At least some known rotary machines, such as gas turbines, include components, such as turbine nozzles, rotor blade airfoils, and/or shrouds, formed from a substrate over which a coating is applied. At least some of such components include surface features, such as cooling apertures, that extend through the coating and into, and/or through, the substrate. Repair of some such components requires the coating to be removed from, and subsequently reapplied to, the substrate. Surface features previously formed in the substrate remain after the substrate has been repaired. However, in at least some cases, recoating the component may undesirably obstruct and/or obscure surface features located on the underlying substrate.
At least some known repair methods include positioning plugs over the surface features in the substrate prior to the coating being reapplied, such that the plugs inhibit the coating material from obstructing the surface features. However, where a large number of surface features are present on the component, a large amount of time and effort may be required to properly position a plug over each surface feature, and then to later remove the plugs after the coating is reapplied.
In one aspect, a tool for positioning a masking plug relative to a surface feature on a component is provided. The tool includes a body extending from a first end to an opposite second end. The second end is configured to couple to an attachment tool. The tool further includes a channel defined in the first end. The channel is sized to receive at least a portion of the masking plug therein such that rotational motion of the tool about a longitudinal axis is transferred to the masking plug. The tool is operable to releasably secure the masking plug to the first end.
In a further aspect, a system for use in positioning a masking plug relative to a surface feature on a component is provided. The system includes a masking plug including a first projection configured to extend within the surface feature. The system further includes a tool including a body configured to couple to an attachment tool. The tool further includes a channel defined in the body. The channel is sized to receive at least a portion of the masking plug such that rotation of the tool causes rotation of the masking plug. The tool is operable to releasably secure the masking plug to the body.

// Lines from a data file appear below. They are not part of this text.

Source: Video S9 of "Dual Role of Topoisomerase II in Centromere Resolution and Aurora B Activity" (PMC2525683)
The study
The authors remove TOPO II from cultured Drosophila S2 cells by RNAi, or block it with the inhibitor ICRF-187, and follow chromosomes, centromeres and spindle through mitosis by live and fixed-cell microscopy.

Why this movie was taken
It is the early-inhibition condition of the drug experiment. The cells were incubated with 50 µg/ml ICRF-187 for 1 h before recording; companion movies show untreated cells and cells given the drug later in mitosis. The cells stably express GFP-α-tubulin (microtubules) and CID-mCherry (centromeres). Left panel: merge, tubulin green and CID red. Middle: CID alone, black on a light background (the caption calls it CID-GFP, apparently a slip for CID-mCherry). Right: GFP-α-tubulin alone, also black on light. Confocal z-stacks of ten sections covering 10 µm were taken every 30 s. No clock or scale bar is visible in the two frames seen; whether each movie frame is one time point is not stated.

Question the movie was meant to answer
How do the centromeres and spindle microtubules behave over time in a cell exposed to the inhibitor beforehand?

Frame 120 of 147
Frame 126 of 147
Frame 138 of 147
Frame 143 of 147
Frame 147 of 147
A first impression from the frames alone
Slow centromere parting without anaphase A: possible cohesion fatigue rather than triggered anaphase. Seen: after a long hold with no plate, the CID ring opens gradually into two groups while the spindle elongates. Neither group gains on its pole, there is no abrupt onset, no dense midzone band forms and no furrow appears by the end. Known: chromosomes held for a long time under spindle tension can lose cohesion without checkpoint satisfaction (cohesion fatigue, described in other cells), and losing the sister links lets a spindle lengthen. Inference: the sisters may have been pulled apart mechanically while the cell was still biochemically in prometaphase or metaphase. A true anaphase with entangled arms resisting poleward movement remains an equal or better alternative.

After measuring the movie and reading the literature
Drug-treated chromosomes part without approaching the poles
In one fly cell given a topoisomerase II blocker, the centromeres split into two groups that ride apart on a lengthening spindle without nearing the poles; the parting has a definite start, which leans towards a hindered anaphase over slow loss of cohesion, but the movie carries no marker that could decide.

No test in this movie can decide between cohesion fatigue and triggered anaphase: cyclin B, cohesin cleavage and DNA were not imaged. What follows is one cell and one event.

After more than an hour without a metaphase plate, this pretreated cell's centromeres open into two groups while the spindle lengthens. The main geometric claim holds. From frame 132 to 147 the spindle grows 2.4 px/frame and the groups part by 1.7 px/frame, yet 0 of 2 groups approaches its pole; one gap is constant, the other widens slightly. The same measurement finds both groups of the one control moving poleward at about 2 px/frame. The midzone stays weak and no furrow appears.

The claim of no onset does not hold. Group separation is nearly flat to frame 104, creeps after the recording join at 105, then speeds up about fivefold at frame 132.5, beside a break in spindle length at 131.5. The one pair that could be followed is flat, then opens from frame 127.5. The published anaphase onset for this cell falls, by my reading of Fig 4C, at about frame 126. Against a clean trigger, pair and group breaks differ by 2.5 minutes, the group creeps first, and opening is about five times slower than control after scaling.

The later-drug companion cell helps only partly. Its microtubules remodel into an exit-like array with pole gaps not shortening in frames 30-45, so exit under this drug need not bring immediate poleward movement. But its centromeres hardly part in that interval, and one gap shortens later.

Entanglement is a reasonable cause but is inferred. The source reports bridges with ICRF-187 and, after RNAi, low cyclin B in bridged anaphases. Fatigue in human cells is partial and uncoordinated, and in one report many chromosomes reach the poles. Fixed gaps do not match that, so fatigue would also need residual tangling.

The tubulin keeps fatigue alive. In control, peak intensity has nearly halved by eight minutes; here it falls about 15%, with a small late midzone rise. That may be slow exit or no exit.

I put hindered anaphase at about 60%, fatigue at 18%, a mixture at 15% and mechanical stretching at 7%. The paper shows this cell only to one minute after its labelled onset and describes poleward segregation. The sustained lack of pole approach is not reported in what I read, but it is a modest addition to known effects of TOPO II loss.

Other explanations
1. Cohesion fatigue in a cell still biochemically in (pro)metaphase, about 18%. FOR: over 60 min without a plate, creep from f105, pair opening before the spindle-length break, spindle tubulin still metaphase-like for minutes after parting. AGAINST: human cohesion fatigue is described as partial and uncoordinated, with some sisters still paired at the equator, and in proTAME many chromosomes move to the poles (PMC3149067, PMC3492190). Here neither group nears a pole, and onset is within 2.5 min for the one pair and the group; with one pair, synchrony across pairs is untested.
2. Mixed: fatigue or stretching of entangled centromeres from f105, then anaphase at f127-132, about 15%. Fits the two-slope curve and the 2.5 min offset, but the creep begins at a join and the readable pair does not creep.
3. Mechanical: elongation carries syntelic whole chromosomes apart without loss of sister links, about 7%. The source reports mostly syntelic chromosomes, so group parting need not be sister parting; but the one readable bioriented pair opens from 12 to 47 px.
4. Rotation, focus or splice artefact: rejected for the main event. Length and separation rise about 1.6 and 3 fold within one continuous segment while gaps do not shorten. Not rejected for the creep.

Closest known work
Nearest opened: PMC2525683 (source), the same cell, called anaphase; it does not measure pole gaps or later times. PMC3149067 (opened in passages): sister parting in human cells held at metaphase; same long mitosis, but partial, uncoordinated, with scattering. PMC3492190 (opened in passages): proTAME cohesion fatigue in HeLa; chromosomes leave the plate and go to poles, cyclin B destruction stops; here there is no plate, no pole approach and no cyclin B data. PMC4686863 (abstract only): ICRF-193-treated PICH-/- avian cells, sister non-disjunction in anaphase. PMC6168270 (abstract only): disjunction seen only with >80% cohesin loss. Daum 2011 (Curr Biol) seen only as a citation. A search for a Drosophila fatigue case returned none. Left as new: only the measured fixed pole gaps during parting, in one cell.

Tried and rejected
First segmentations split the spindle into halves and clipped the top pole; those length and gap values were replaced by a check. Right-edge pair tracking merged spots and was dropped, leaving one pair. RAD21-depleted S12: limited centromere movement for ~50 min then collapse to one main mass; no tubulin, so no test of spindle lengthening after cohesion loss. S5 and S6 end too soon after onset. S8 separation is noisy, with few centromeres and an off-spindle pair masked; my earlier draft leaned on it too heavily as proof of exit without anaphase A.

In another aspect, a method of positioning a masking plug relative to a surface feature on a component is provided. The method includes coupling an attachment tool to a tool including a channel therein. The tool extends from a first end to an opposite second end. The method further includes receiving at least a portion of the masking plug in the channel such that rotational motion of the tool causes rotation of the masking plug and such that the masking plug is releasable secure to the first end. The method additionally includes positioning the tool relative to the surface feature on the component.
The exemplary tools and methods described herein overcome at least some of the disadvantages associated with known repair tools and methods for applying a coating material on a component including surface features. The embodiments described herein include a tool that includes a channel sized to receive at least a portion of a masking plug therein, such that rotational motion of the tool causes rotation of the masking plug. The tool is configured to couple to an attachment tool, and is further operable to selectively couple the masking plug to the component. In certain embodiments, the tool includes an aperture defined therein and positioned such that the masking plug may be releasably secured to the tool, when negative pressure is induced through the aperture. In each embodiment, the tool is configured to releasably couple the masking plug to a substrate of the component prior to a coating being applied to the substrate.

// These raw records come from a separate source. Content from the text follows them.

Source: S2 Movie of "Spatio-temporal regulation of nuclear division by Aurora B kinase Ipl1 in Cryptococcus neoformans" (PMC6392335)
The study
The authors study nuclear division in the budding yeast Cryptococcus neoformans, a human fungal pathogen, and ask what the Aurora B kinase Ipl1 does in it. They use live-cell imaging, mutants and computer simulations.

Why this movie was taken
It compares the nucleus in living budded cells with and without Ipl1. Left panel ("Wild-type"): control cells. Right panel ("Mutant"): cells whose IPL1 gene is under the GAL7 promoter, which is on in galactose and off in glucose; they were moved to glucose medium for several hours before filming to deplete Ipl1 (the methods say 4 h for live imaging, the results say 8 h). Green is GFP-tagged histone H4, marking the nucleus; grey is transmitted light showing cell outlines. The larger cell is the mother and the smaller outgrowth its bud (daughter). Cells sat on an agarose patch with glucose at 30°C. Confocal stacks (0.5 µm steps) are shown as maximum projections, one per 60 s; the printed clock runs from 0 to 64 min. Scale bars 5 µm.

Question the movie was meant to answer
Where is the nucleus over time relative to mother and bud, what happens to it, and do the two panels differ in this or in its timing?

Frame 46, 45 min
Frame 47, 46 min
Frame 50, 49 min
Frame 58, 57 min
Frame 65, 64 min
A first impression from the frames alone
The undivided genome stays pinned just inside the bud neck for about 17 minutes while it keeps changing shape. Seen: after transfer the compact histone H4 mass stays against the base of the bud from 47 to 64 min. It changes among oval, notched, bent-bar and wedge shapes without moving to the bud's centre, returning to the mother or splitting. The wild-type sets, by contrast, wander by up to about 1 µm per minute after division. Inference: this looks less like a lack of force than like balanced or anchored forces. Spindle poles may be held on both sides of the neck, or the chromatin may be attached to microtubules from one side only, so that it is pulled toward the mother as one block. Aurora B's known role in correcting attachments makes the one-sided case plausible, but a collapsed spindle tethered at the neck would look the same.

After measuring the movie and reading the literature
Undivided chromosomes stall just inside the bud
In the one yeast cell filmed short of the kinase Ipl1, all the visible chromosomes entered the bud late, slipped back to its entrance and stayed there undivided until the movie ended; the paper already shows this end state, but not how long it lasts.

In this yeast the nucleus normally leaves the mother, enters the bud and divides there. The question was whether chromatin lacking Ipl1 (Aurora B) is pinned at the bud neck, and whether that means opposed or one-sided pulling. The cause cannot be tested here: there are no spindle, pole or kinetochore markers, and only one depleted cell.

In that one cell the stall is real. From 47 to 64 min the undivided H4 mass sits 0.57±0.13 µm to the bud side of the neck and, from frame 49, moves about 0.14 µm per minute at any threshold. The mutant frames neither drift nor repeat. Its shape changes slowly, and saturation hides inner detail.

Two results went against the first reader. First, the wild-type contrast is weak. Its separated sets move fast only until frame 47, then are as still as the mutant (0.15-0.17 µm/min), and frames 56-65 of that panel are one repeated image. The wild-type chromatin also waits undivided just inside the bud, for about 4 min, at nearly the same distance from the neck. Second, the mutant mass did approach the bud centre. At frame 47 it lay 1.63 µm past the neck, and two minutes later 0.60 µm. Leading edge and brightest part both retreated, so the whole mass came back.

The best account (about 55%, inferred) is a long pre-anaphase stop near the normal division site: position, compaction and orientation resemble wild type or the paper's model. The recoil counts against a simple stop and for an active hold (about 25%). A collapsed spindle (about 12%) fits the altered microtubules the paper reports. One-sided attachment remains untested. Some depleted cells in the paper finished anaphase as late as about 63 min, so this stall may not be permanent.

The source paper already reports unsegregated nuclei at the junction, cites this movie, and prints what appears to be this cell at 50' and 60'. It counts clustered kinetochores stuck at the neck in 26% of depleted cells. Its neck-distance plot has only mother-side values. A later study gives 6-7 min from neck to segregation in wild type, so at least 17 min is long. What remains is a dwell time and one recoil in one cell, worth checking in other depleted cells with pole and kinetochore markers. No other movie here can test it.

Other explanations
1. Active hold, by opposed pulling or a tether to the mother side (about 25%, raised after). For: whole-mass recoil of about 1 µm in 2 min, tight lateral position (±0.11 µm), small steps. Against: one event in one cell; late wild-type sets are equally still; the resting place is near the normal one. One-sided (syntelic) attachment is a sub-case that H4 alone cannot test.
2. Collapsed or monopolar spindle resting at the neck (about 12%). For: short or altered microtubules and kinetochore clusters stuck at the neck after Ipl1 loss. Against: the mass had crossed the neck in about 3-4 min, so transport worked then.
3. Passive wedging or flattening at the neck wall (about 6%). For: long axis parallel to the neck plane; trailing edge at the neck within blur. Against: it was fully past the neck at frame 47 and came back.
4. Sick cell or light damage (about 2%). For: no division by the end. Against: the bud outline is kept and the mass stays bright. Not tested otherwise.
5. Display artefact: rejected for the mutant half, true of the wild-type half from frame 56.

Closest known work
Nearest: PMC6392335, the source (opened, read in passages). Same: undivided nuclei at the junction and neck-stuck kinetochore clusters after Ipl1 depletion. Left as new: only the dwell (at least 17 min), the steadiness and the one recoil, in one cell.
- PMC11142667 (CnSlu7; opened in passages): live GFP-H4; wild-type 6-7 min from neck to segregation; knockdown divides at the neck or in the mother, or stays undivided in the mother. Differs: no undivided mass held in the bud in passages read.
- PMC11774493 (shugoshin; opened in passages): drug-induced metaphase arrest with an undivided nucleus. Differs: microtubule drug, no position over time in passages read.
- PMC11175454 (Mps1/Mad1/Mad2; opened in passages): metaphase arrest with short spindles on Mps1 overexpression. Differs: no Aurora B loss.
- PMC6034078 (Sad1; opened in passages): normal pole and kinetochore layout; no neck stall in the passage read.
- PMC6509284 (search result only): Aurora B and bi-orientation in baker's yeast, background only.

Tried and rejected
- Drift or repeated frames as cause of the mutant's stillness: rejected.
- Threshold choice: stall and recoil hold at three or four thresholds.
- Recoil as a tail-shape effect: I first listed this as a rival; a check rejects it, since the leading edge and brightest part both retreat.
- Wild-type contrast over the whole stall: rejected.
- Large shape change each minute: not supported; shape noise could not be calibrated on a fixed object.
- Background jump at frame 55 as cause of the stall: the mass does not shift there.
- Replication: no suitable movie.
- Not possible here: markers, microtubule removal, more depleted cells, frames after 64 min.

Unless otherwise indicated, approximating language, such as “generally,” “substantially,” and “about,” as used herein indicates that the term so modified may apply to only an approximate degree, as would be recognized by one of ordinary skill in the art, rather than to an absolute or perfect degree. Approximating language may be applied to modify any quantitative representation that could permissibly vary without resulting in a change in the basic function to which it is related. Accordingly, a value modified by a term or terms, such as “about,” “approximately,” and “substantially,” are not to be limited to the precise value specified. In at least some instances, the approximating language may correspond to the precision of an instrument for measuring the value. Here and throughout the specification and claims, range limitations may be identified. Such ranges may be combined and/or interchanged, and include all the sub-ranges contained therein unless context or language indicates otherwise.

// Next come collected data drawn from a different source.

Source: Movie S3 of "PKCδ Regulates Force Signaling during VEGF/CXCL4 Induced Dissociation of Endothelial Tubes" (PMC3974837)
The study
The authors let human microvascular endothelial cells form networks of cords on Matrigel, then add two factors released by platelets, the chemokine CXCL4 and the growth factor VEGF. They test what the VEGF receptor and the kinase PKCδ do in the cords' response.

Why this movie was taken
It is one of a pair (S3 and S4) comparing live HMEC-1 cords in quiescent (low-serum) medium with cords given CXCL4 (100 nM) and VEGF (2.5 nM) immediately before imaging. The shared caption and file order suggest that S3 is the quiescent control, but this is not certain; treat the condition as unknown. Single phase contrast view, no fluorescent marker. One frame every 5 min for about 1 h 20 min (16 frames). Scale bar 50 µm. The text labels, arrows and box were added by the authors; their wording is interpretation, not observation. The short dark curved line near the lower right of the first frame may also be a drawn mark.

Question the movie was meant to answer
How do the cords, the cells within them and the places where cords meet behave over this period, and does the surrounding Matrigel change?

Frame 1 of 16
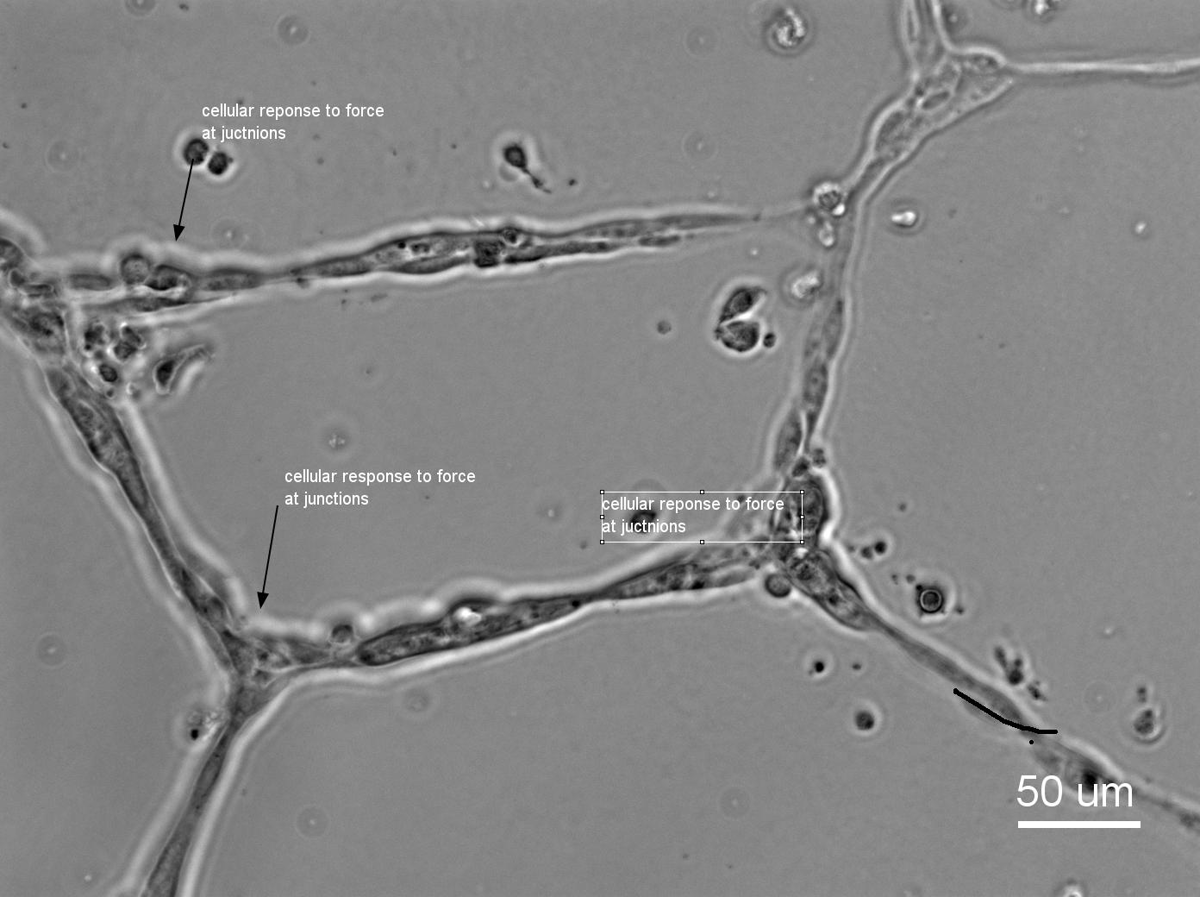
HMEC-1 endothelial cells have assembled here into an established network of cords on Matrigel, a gel of basement-membrane proteins, chiefly laminin and collagen IV. Spindle-shaped cells lie end to end and overlap along each cord, mostly one to three abreast, and several cords converge on multicellular nodes. In such cultures, contractile cells condense together with the pliable matrix into a network under tension (PMC6834294); actomyosin would pull on integrin-bound matrix and on cadherin-based cell contacts. The straight cords and the concave flanks of the nodes fit that balance of pull, but one frame cannot measure force, and "response to force" is the authors' reading.

The links are unequal. The long upper cord thins from overlapping cell bodies to a fine process where it nears the neighbouring cord, probably its weakest attachment. A few rounded or paired cells lie outside the cords, on the gel or loose above it; some may be dying or simply never joined. The open gel looks smooth, with no obvious wrinkles or tracks, and phase contrast cannot show whether the cords have lumens.

The study asks whether CXCL4 and VEGF, through the VEGF receptor and PKCδ, alter cord stability. With the condition unknown, this frame is the baseline: an intact, connected network.

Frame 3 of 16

Additionally, unless otherwise indicated, the terms “first,” “second,” etc. are used herein merely as labels, and are not intended to impose ordinal, positional, or hierarchical requirements on the items to which these terms refer. Moreover, reference to, for example, a “second” item does not require or preclude the existence of, for example, a “first” or lower-numbered item or a “third” or higher-numbered item.
As used herein, the terms “axial” and “axially” refer to directions and orientations extending substantially parallel to a longitudinal axis of a rotary machine. Moreover, the terms “radial” and radially” refer to directions and orientations extending substantially perpendicularly to the longitudinal axis of the turbomachine. In addition, as used herein, the terms “circumferential” and “circumferentially” refer to directions and orientations extending arcuately about the longitudinal axis of the turbomachine. The term “fluid” as used herein includes any medium or material that flows, including, but not limited to, air. As used herein, the term “component” refers to any structure within a rotary machine that includes surface features that may be obscured and/or blocked by coating material during reapplication of a coating following repair of the surface. In addition, although embodiments of the disclosure are described with reference to components of rotary machines, it should be understood that the scope of the disclosure encompasses any suitable component of any suitable structure for which the embodiments are enabled to function as described herein.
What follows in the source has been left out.